Старик выслушал меня участливо и задумчиво.

«Мой милый юный друг, — он слегка покачал головой и наклонился ко мне, — не ломайте себе голову напрасно, никогда не противьтесь своему внутреннему голосу. Конечно, вы правы. У нас повсюду тайны, но они не поддаются объяснению. Слишком любопытный, скорее всего, обожжется. Находите утешение в работе, ведь работается в Перле очень хорошо. Со мной раньше было примерно то же, что с вами. Перед вами сидит старый друг природы, и можете мне поверить: я немало страдал от противоестественности этой страны. Но со временем осваиваешься; я живу тут без малого тринадцать лет, приспособился и даже нахожу много интересного. Нужно лишь умерить свои аппетиты, тогда и самая малость будет приносить отраду. Вот я, например, собираю вшей-книгоедов». Его глаза заблестели, и, загадочно улыбаясь, он с воодушевлением продолжал: «Похоже, я обнаружил новый вид. В здешнем архиве хранятся диковины, о которых мало кто подозревает. Кабинет № 69 — в настоящее время я охочусь в нем. Его превосходительство любезно предоставили мне его в полное распоряжение, я возлагаю на него все свои надежды! А теперь мне пора идти».

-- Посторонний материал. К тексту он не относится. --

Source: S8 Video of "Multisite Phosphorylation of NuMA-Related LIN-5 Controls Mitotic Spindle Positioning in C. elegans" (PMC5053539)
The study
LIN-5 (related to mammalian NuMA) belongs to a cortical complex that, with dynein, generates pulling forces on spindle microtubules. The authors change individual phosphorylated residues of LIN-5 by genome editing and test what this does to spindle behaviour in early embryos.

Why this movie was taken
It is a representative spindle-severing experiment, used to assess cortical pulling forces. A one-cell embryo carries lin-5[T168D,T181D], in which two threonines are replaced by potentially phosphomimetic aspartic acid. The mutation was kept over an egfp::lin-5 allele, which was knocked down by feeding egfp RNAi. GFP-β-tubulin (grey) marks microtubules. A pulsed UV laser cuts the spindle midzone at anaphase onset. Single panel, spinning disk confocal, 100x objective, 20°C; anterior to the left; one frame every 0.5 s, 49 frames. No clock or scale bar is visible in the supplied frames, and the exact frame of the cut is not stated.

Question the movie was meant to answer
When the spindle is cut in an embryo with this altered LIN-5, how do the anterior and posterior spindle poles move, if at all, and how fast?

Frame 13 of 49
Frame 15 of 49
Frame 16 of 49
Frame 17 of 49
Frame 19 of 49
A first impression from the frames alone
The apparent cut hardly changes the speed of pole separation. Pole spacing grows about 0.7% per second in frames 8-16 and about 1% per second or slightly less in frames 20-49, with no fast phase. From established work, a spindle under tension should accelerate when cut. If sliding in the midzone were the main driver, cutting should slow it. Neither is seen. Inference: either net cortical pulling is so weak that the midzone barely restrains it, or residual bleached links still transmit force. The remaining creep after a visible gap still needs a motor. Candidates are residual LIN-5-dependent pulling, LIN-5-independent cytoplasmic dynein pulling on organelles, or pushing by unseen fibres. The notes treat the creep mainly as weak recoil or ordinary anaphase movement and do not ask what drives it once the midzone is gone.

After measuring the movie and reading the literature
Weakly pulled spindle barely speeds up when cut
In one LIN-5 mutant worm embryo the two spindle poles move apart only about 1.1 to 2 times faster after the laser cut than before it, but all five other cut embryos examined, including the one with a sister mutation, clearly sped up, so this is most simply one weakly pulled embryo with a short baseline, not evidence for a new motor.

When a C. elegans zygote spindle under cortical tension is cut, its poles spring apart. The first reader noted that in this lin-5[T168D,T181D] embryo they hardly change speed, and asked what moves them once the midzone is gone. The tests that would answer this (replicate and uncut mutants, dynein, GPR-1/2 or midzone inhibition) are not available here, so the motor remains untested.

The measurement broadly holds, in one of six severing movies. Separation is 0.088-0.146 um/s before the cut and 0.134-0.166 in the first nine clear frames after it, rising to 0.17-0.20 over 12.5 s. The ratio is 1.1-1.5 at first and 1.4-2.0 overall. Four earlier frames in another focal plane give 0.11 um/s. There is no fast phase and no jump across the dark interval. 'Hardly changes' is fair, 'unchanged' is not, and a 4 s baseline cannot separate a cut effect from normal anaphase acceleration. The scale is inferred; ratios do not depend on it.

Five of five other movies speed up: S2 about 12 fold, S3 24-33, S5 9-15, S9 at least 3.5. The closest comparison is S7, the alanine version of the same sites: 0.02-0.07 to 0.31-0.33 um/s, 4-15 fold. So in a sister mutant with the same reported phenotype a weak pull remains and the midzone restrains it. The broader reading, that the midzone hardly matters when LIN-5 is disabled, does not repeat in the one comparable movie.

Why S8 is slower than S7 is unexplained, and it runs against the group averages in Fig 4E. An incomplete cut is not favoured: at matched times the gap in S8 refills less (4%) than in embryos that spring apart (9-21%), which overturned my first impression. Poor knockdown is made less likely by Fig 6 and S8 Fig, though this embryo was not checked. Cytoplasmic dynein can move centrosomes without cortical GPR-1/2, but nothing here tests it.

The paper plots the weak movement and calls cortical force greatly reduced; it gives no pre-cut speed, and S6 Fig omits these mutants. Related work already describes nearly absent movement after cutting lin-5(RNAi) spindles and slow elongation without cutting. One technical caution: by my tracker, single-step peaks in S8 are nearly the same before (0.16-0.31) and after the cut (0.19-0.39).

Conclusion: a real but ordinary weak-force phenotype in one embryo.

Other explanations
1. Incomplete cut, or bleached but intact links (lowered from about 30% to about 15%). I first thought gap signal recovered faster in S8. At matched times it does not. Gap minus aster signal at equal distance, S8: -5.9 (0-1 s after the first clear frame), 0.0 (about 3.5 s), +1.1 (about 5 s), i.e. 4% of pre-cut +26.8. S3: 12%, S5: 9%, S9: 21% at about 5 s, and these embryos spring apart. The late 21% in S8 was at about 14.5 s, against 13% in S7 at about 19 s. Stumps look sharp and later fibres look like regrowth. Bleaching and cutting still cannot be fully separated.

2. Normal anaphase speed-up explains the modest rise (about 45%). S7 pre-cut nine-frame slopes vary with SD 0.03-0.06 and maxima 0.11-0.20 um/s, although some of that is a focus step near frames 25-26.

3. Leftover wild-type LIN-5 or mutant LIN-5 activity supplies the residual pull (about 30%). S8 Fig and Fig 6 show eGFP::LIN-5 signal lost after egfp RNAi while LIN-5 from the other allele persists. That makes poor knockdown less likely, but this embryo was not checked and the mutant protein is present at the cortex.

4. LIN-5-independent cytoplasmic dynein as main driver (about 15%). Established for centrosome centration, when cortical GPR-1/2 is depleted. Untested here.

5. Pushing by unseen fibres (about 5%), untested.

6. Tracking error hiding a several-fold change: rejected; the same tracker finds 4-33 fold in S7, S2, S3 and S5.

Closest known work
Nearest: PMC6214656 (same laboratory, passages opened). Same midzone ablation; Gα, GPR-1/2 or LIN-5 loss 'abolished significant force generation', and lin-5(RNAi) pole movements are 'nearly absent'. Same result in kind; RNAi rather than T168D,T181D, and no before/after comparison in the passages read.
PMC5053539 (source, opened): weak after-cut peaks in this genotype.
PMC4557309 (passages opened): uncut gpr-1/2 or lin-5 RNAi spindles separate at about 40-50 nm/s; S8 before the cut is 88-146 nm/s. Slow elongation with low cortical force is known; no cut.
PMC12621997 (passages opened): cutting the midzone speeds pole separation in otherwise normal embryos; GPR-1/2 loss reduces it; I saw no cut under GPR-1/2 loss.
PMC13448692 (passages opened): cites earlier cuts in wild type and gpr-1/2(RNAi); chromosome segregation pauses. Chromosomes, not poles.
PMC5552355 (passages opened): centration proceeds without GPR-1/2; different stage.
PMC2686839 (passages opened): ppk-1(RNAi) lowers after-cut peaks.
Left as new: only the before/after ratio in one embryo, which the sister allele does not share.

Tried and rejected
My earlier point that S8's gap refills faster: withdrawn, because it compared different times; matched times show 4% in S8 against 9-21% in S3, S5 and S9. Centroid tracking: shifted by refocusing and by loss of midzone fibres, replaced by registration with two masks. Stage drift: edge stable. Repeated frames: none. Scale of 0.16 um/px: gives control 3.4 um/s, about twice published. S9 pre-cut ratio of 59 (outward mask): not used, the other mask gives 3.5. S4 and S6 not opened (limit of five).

Сказав это, он вынул из кармана старинный зеленый футляр, достал из него роговые очки и водрузил их себе на нос. Прежде чем уйти, он отвесил мне старомодный поклон и представился: «Профессор Корнтойр, зоолог».

Я с симпатией смотрел ему вслед. Его своеобразные манеры, пышные, белые как снег волосы, привлекательное, проникнутое почти юношеским идеализмом лицо, скрупулезная опрятность костюма вплоть до серых гамаш и галош — одним словом, весь его облик чрезвычайно понравился мне.

Но я был совершенно разбит пережитыми волнениями. Еле переставляя ноги, поднялся я по лестнице на свой этаж. Жена в полном изнеможении распласталась на диване — впрочем, ничего другого я не ожидал. Она не сказала ни слова, ради меня она взяла себя в руки; я тоже счел за благо молчать, ибо лгать ей я не мог.

Я беспокойно ворочался в постели. Мне казалось, что я по-прежнему слышу тот бешеный топот и вижу неподвижный, вытаращенный глаз. Мои мысли вращались исключительно вокруг того, что я услышал от профессора. Значит, чары — и встряска? Я раздумывал о смысле этих слов. Ах, да. Мне вспомнился еще один необычный случай: буквально на днях я видел за одним домом нескольких парней с трещотками и барабанами. На мои расспросы они ответили: «Мы создаем добавочный шум». Меня бесил этот идиотизм, отныне я во всем находил признаки сумасшедшего дома. Сперва подобные вещи были нам в новинку, мы приникали к окну и ждали, пока внизу не произойдет какой-нибудь очередной бурлеск. Но в последние месяцы нам было не до смеха. Состояние здоровья моей жены постоянно ухудшалось. Одновременно с этим росло количество непонятных и жутких инцидентов. Мне приходилось скрывать от спутницы моей жизни многое из того, что я видел, дабы не подвергнуть ее непосредственной опасности. Замкнувшись в себе со своими тревогами, я чувствовал себя одиноко и тоскливо. К чему это еще могло привести? Я чувствовал, что погибаю!